• **PROBLEM**
Within the entries below, output exactly the lines between the line containing "Frame 46, 225 ms" and the line containing "Frame 94, 465 ms", inclusive, and omit any picture.

Source data

-----

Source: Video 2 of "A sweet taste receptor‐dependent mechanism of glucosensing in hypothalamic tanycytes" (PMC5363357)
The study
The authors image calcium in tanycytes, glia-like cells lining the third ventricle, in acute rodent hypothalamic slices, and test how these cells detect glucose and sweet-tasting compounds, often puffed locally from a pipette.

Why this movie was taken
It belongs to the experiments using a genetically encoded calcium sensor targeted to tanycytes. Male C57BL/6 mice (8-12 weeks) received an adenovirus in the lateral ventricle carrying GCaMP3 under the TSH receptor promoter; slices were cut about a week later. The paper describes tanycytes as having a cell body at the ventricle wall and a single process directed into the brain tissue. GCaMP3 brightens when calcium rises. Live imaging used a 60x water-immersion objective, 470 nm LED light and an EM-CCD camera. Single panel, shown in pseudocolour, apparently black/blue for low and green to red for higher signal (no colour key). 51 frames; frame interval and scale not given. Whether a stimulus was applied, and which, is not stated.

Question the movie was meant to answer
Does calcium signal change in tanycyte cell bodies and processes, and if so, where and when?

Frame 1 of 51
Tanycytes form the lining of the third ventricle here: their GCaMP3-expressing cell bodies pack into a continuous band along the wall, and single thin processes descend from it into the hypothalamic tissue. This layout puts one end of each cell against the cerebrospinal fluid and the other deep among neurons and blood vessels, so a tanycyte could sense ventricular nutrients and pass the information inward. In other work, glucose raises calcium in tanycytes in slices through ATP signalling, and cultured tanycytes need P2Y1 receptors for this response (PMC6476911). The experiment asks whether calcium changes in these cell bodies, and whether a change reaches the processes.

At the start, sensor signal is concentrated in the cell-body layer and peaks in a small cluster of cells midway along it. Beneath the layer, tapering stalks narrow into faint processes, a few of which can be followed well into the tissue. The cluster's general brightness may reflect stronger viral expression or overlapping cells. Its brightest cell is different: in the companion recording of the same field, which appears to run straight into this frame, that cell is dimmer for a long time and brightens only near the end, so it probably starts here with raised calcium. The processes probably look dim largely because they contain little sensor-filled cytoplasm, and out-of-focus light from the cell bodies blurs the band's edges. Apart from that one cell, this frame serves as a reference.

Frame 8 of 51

-----

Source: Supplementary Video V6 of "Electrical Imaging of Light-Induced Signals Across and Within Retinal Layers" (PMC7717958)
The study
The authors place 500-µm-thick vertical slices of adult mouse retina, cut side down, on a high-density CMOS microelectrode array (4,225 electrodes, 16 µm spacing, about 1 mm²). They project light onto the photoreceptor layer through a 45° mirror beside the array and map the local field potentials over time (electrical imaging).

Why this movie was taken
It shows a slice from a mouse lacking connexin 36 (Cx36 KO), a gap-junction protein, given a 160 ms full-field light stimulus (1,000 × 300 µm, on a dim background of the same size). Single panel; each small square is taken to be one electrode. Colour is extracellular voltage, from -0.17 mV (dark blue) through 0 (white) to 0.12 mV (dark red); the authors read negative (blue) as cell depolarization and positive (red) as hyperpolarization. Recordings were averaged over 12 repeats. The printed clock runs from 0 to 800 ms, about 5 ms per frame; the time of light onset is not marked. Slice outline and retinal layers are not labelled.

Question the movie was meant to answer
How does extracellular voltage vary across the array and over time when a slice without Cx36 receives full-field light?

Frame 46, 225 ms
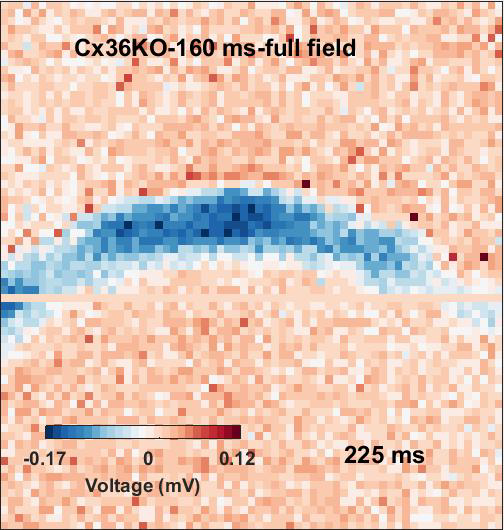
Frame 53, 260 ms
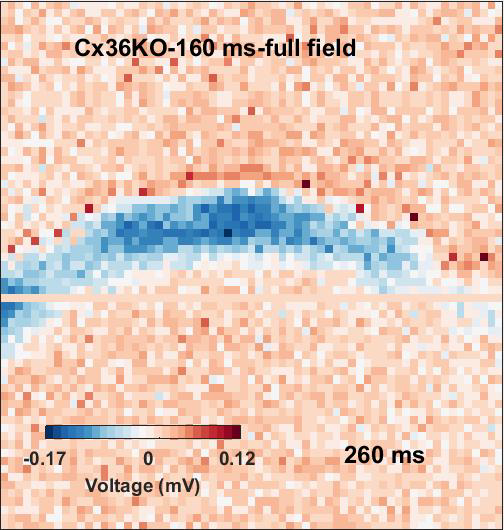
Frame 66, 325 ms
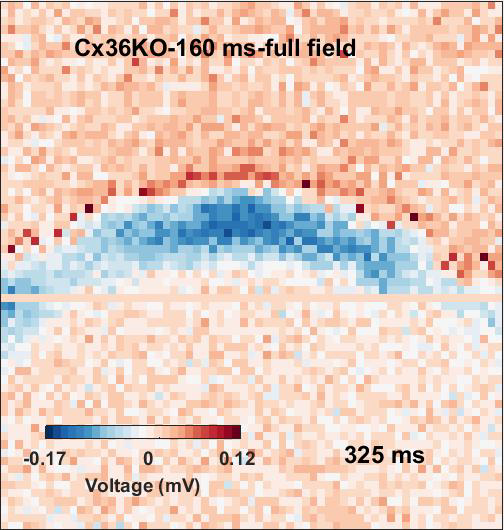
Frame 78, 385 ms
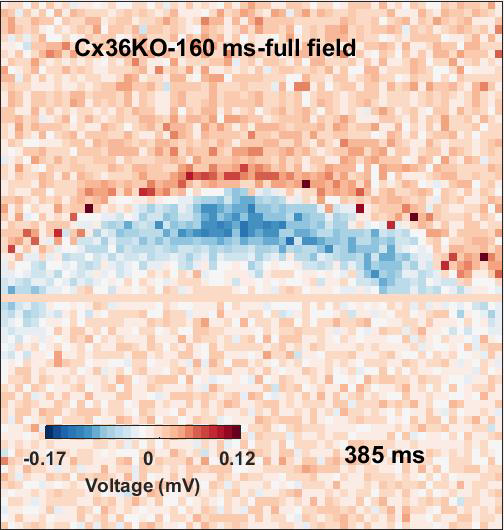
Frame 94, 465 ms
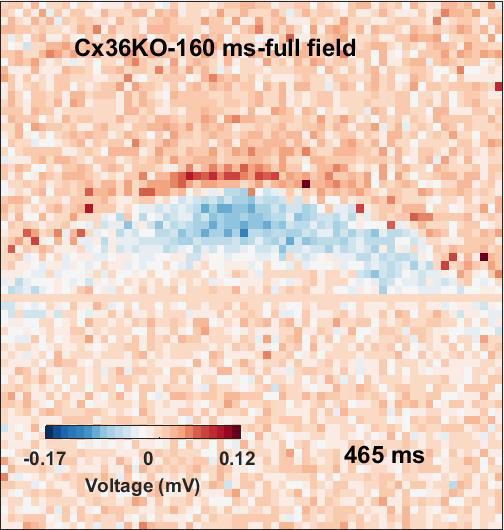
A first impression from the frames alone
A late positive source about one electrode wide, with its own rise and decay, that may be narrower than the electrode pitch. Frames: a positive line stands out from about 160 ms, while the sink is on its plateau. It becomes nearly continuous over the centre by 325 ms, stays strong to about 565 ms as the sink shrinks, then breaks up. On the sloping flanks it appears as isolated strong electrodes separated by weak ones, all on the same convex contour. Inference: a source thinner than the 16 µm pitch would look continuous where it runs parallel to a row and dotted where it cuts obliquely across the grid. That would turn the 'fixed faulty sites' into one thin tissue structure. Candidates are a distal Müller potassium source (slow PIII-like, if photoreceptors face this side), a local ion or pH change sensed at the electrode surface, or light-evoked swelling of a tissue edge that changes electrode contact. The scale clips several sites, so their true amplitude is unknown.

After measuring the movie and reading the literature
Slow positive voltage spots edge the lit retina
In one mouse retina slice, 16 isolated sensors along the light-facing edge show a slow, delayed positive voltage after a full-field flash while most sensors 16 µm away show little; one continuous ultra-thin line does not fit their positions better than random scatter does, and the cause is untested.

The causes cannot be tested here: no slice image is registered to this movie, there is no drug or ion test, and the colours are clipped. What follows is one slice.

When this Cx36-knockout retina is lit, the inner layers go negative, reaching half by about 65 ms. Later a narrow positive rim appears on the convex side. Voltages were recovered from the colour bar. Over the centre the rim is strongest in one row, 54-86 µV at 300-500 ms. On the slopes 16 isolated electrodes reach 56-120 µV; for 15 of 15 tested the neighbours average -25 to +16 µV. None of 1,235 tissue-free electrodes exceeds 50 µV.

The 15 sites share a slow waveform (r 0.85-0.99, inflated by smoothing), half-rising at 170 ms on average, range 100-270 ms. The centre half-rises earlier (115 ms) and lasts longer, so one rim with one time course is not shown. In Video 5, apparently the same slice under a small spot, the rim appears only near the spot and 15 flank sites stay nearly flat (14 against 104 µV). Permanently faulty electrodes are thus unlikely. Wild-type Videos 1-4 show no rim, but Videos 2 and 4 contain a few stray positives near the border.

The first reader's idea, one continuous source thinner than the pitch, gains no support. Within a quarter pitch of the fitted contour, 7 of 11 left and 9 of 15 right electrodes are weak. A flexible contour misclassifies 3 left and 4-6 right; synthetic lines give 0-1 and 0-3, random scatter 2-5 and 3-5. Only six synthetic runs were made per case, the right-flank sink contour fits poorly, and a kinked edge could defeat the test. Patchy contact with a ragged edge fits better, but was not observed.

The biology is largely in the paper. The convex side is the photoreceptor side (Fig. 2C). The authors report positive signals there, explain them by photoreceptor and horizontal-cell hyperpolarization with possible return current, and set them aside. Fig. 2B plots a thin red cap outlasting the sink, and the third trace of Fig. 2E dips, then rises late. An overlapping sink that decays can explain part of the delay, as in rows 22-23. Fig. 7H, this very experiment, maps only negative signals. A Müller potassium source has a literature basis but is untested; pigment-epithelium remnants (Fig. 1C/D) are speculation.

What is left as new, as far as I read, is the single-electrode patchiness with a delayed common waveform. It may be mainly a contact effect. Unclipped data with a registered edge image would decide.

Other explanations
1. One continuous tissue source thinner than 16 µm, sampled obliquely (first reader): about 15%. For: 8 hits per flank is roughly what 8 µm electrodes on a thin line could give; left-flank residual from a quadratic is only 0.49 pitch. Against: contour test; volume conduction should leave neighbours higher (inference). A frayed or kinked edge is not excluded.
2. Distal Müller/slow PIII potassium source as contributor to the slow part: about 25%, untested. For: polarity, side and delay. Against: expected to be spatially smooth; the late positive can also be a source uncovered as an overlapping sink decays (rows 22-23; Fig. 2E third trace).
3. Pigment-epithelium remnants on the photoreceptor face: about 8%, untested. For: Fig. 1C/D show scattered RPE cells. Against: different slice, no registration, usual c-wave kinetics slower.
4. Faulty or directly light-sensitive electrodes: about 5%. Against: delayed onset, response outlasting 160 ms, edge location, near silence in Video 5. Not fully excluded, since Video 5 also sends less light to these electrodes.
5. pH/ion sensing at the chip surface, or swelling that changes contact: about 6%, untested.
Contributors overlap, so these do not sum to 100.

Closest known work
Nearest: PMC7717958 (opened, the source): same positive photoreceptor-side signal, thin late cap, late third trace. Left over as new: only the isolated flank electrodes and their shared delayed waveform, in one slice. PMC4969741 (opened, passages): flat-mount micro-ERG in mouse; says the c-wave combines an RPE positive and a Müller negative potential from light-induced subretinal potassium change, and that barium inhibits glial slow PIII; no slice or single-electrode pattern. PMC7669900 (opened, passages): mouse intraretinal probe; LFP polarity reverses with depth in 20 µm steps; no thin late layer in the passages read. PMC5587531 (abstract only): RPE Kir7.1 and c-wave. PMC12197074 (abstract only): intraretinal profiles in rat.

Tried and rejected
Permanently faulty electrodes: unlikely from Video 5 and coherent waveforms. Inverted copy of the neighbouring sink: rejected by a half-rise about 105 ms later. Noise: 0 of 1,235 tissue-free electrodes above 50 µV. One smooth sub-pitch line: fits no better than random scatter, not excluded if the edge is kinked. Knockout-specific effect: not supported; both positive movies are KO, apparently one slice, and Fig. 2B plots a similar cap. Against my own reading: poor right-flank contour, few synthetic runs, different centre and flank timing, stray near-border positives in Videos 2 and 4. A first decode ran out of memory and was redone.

-----

• **ANSWER**
Frame 46, 225 ms
Frame 53, 260 ms
Frame 66, 325 ms
Frame 78, 385 ms
Frame 94, 465 ms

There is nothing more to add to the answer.